==== THE RECORDS ====

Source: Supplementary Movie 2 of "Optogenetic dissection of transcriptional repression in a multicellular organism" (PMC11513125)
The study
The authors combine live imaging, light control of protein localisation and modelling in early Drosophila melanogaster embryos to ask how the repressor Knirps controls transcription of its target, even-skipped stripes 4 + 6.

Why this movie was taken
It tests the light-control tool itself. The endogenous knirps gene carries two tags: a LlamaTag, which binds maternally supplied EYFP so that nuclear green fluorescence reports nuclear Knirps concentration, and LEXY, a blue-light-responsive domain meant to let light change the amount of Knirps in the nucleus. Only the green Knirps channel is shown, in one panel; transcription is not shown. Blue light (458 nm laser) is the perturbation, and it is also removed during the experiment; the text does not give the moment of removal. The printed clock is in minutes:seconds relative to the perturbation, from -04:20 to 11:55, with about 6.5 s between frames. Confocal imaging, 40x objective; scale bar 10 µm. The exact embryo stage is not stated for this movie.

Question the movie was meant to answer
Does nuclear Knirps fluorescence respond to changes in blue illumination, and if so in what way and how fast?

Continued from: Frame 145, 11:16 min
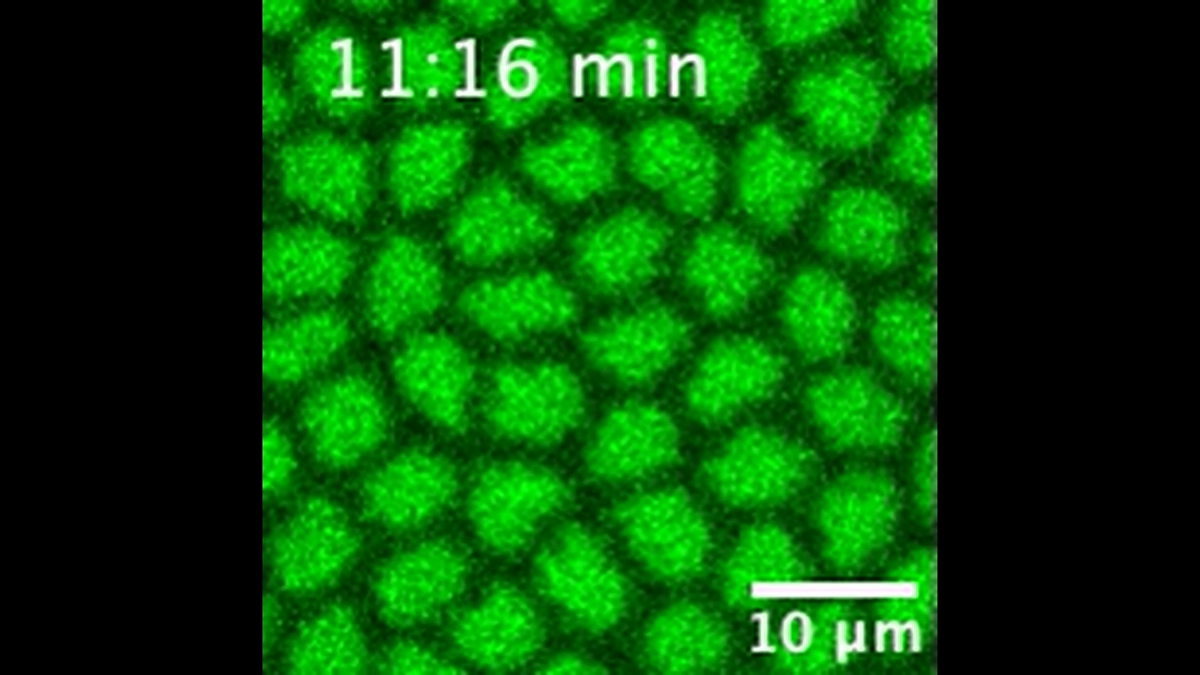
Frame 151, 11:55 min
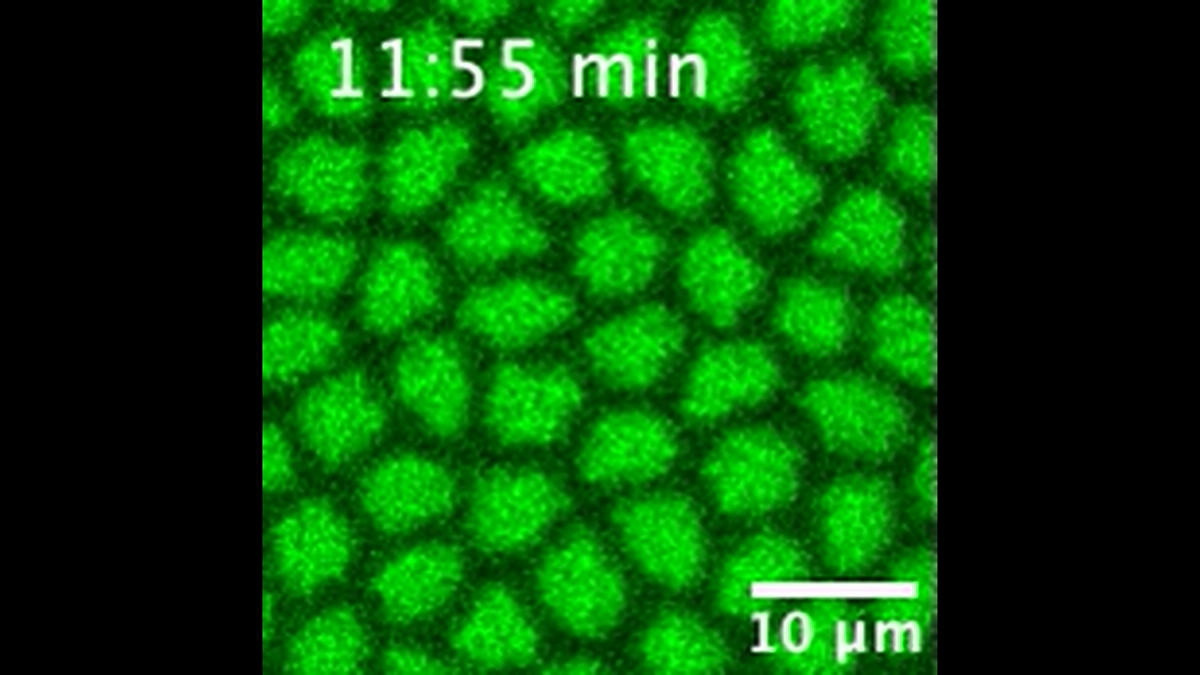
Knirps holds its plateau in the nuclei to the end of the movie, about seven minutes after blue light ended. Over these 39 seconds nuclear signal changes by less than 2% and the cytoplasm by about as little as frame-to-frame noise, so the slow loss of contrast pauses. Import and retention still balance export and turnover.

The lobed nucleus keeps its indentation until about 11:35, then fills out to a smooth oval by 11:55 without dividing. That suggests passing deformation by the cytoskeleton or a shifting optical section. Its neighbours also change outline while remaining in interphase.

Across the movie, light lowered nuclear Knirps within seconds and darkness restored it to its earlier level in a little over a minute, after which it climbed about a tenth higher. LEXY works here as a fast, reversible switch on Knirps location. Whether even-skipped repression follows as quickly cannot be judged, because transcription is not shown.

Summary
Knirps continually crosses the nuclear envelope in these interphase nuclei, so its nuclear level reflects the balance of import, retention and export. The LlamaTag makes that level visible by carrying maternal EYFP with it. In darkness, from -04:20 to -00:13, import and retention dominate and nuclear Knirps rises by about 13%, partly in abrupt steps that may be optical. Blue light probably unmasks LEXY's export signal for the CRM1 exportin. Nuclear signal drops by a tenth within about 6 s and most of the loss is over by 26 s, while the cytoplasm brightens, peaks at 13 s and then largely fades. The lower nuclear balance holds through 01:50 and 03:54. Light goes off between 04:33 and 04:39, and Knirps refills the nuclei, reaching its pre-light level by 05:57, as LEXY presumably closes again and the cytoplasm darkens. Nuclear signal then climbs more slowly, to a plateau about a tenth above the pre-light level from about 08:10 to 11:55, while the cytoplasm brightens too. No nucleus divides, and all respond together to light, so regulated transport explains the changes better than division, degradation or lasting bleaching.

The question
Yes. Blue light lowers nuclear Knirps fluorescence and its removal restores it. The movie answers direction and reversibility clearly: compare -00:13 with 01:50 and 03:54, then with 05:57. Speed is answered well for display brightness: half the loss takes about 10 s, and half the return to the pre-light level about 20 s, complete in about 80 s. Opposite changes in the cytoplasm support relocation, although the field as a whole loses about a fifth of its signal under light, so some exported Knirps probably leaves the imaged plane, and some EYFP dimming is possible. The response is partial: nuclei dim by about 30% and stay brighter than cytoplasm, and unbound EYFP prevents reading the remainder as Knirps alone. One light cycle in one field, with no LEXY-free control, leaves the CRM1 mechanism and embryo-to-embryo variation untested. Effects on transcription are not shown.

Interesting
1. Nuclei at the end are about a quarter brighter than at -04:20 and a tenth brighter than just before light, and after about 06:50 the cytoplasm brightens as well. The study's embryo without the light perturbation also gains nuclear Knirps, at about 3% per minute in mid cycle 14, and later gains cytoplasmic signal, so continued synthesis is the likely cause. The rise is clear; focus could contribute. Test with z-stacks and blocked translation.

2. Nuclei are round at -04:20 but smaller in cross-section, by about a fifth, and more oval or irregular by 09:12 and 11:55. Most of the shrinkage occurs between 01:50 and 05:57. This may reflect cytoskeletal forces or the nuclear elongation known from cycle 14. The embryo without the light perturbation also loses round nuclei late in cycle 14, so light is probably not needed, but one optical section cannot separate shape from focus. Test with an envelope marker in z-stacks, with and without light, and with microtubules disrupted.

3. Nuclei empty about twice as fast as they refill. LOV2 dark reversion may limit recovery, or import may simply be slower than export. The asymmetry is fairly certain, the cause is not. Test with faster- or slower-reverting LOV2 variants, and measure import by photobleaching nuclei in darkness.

====

-- ABOUT THIS TASK --
Keep both end lines and retype everything in the records above from the line containing "Why this movie was taken" through the line containing "It tests the", exactly, with nothing else.

-- RESULT OF THE EXERCISE --
Why this movie was taken
It tests the light-control tool itself. The endogenous knirps gene carries two tags: a LlamaTag, which binds maternally supplied EYFP so that nuclear green fluorescence reports nuclear Knirps concentration, and LEXY, a blue-light-responsive domain meant to let light change the amount of Knirps in the nucleus. Only the green Knirps channel is shown, in one panel; transcription is not shown. Blue light (458 nm laser) is the perturbation, and it is also removed during the experiment; the text does not give the moment of removal. The printed clock is in minutes:seconds relative to the perturbation, from -04:20 to 11:55, with about 6.5 s between frames. Confocal imaging, 40x objective; scale bar 10 µm. The exact embryo stage is not stated for this movie.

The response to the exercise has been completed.